Bella Ginnasta 2005
La Belle Rafaela was supposed to have been Tamara Lempicka’s favourite painting, perhaps in part for the charm of the background story. Painted in Paris, the subject Rafaela was a young, pretty, vivacious and especially curvaceous girl that she met on the street.
La Belle Rafaela (1927) Tamara Lempicka
Unbeknownst to them a shy student watched painter and model from across the way and the more days he watched the more he fell in love, until unable to contain himself, he confessed he had been peeping. Surprisingly perhaps, the upshot was not a slap in the face but marriage. Lempicka lost both model and lover.
Tamara Lempicka had a long and eventful life, born in Poland, she died at the age of nearly 80 in Mexico. She was fortunate to live long enough see her work come back into fashion, a destiny afforded to few artists of the same period.
Perhaps because her work came to typify an époque, an age that became glamorous again in 1970s.
More of a gay socialite than an avant-garde artist, she popularised cubism for a smart, cosmopolitan set. Her beauty and intelligence allowed her to whirl through the beau-monde of pre-war Europe collecting lovers of both sexes and painting portraits wherever she went, a courtesan who sold her work as well as herself. Famous her encounter with D’Annunzio, poet, fascist man of action and despite his lackluster physique, tireless womaniser -Tamara was a must for his collection.
Their courtship was mainly epistolary and when they met to paint his portrait, she later said, “I don’t know what I expected, but I found a lecherous dwarf”. This was one butterfly that escaped him and sadly the portrait went unfinished.
The striking, hard transversal spotlight lends itself to photography as Tamara herself borrowed the technique from cinema lighting.
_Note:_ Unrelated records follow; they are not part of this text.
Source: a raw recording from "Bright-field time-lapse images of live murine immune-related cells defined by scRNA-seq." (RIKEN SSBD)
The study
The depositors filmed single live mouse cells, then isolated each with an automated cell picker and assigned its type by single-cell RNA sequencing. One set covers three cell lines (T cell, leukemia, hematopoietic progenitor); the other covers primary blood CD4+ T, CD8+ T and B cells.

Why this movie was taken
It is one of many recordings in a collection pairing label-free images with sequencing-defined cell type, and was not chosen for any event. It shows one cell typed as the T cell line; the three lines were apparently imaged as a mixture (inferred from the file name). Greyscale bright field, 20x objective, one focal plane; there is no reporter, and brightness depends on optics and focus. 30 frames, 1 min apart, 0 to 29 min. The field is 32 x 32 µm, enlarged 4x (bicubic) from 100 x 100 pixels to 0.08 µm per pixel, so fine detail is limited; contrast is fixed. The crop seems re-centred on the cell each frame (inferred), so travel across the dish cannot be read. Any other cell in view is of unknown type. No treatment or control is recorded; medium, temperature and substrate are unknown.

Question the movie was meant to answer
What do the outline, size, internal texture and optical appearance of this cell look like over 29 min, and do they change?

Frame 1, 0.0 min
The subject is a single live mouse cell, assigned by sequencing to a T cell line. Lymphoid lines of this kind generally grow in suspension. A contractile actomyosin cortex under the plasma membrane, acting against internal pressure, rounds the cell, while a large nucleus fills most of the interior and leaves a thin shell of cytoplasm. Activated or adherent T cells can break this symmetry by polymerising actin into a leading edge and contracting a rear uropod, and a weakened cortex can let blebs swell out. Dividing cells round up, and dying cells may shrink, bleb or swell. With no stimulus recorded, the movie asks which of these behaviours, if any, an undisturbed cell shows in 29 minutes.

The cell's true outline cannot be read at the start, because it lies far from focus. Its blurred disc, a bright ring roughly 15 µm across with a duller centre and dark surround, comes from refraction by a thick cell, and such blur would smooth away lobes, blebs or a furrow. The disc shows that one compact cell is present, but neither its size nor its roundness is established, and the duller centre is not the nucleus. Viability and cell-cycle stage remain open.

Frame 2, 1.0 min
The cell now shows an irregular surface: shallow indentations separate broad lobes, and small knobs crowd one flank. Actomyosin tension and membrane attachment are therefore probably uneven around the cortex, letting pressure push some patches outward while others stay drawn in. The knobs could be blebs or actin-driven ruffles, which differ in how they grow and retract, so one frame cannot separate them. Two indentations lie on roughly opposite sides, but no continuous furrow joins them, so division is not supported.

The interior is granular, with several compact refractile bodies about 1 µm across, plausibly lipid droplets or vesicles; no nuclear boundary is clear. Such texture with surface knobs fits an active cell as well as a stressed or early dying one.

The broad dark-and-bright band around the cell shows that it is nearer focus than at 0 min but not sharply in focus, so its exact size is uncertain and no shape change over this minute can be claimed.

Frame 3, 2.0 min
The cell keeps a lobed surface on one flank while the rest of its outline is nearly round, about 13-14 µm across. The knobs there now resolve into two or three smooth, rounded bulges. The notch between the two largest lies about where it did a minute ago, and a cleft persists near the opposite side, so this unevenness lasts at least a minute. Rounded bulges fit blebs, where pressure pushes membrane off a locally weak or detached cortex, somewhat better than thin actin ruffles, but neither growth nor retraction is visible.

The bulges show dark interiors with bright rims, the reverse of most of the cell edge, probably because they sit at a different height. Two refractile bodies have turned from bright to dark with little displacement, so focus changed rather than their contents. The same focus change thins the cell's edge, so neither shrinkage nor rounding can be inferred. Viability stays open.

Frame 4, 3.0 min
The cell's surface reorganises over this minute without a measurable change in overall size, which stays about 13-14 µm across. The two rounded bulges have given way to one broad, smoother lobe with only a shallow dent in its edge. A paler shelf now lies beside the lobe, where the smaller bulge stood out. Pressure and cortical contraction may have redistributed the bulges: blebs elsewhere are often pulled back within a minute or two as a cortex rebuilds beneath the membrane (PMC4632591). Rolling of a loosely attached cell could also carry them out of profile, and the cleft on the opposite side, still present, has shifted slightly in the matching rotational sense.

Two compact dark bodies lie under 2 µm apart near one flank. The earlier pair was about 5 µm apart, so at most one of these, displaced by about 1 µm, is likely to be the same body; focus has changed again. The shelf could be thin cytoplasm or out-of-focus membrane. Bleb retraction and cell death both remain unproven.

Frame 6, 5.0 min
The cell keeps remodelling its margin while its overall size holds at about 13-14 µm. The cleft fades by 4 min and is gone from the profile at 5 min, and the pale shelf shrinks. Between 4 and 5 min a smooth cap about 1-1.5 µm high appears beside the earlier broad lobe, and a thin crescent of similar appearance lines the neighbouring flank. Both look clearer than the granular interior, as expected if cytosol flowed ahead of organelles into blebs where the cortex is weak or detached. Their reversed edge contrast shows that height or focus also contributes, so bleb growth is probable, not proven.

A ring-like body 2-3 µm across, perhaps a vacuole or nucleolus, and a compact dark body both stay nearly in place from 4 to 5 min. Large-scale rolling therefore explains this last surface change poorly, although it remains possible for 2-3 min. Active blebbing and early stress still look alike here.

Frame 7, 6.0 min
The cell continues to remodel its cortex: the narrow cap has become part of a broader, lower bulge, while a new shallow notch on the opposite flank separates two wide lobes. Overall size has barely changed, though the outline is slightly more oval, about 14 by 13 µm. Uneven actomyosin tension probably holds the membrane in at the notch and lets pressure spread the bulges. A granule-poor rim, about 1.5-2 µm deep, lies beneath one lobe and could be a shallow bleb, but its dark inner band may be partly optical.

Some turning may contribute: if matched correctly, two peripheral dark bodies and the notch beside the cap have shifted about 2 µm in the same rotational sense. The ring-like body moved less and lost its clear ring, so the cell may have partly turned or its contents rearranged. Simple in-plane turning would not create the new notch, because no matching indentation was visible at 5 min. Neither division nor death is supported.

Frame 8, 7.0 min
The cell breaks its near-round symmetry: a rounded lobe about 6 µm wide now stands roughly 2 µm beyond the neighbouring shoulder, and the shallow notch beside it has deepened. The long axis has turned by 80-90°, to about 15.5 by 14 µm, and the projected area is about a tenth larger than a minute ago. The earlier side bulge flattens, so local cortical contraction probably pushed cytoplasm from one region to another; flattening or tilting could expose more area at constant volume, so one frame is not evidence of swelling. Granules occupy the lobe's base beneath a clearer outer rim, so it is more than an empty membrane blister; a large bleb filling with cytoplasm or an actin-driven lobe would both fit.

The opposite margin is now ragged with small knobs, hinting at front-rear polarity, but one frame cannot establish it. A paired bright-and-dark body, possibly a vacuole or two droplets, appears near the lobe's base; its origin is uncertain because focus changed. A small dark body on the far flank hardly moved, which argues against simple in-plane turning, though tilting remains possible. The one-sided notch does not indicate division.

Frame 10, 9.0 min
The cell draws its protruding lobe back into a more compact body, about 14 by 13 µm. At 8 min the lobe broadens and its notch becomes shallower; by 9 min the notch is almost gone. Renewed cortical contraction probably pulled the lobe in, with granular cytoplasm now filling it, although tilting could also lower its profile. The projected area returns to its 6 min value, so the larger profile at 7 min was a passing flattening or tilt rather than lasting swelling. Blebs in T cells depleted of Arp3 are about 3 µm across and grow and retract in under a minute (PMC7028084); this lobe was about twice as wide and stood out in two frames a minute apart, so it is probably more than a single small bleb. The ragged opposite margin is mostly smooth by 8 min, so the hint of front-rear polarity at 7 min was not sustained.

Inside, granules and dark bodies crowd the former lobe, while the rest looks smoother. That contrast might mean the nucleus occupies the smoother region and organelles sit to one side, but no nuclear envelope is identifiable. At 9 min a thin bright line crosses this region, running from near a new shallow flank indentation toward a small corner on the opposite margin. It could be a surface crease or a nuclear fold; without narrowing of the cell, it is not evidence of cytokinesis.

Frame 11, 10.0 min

But whereas the cinematographer would soften the harsh spotlight with soft focus, the painter uses the hardness for effect. Art Deco made much of these hard lines, flat surfaces with acute angles; her genius was to encapsulate the essence of Deco in her portraits. Each portrait has one dominant colour so that one could make a rainbow exhibition of her work arcing from the red of Bella Rafaela on to the blue of “The Musician”, the brilliant, brief spectrum of the Jazz Age. A curiosity of the painting is that although high in detail the model is Eve herself, she has no navel.
My version is immediately recognisable as a Lempicka, it shares the cross lighting of a single spotlight. The model was a shy gym teacher who brought the weights with her.